Now that I think about it, mainstream relativism doesn’t even argue that “might makes right.” Rather, a relativistic position is that there are different–equally valid–”goods” or “rights.” This actually differs from “might makes right;” for example, a deranged lunatic with the physiological inability to experience morality might gain control of a nuclear arsenal and manage to dictate the laws of a certain region of the world.
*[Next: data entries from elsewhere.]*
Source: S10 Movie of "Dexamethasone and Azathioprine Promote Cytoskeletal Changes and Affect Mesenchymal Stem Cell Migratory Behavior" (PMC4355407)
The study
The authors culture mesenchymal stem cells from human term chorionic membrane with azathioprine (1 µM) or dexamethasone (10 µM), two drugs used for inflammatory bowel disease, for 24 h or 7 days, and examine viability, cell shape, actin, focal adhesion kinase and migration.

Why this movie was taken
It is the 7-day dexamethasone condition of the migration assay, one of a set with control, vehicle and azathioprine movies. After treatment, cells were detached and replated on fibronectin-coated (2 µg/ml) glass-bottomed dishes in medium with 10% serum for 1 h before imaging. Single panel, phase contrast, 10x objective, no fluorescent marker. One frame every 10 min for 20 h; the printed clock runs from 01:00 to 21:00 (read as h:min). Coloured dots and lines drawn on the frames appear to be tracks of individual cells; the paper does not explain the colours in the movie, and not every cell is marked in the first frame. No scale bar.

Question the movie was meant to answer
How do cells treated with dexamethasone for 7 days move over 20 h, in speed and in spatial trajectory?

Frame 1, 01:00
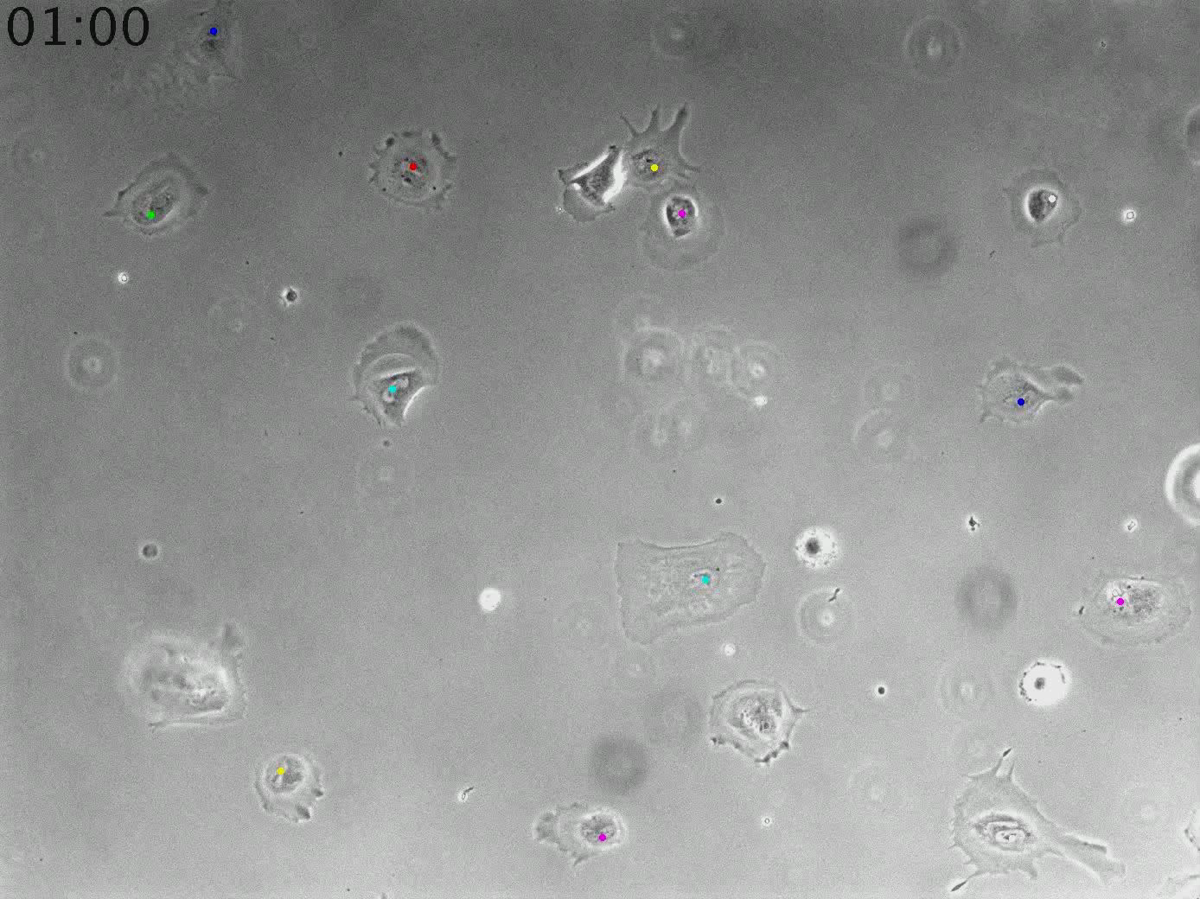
These are mesenchymal stem cells from human chorionic membrane, detached after seven days in dexamethasone and now rebuilding their grip on fibronectin. Integrins bind the fibronectin and recruit focal adhesion kinase and actin. Arp2/3-driven actin polymerization then pushes out lamellipodia, while myosin II contracts the body and adhesions at the rear let go. Net migration needs this cycle biased to one side. Dexamethasone acts mainly through the glucocorticoid receptor on transcription, and in other cell types it often reinforces actin bundles and adhesions. The experiment asks whether a week of exposure has altered how fast, and how persistently, these cells travel.

About an hour after replating, the cells are at mixed stages of spreading. A few remain round and phase-bright, so they are barely attached or possibly dying. Many have a thick, granular centre ringed by a thin lamella with small spikes around the edge, which suggests spreading without a chosen front. Others are already asymmetric: one has a broad fan opposite a concave, bright edge, probably front and contracted rear, and another has a long tail-like extension. One cell is very flat and polygonal. Most cells stand alone, apart from a touching group of three, so contact should influence few paths at first. A single frame cannot show speed or direction.

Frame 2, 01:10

According to any theory of moral relativity that I’ve heard, as long as the residents of the culture in that region continue to reject the depraved lunatic’s positions, moral relativity would find him in the wrong, despite holding the might.
The only form of morality that I can imagine that accepts the statement “might makes right” is some sort of pseudo-pragmatic morality, where the voice of authority is accepted absolutely. Whoever was making the rules would always be “right” simply by virtue of them being the ones making the rules. If you ask me, that’s one of the absolutely most idiotic forms of morality I’ve ever heard of.
November 15th, 2007 at 1:41 pm
On the mean streets (and a good many other placrs) morality is not a factor.
November 15th, 2007 at 3:56 pm
I don’t think that the relationship between the Feds and the Tribes is all that different from that in Gonzales v. Raich (which, IMO, was wrongly decided over a dissent from Thomas).
November 17th, 2007 at 5:39 am
How come we legalized butter?
November 17th, 2007 at 5:43 am
Substance abuse is a misnomer. Depends upon what substance you are speaking about. Many substances are able to compromise your health. Personal responsibility regarding use and abuse is better than regulation. Regulation means control and funding for politicians who view these matters as a means of funding campaigns.
Understand the issue clearly within the perpective of our social order.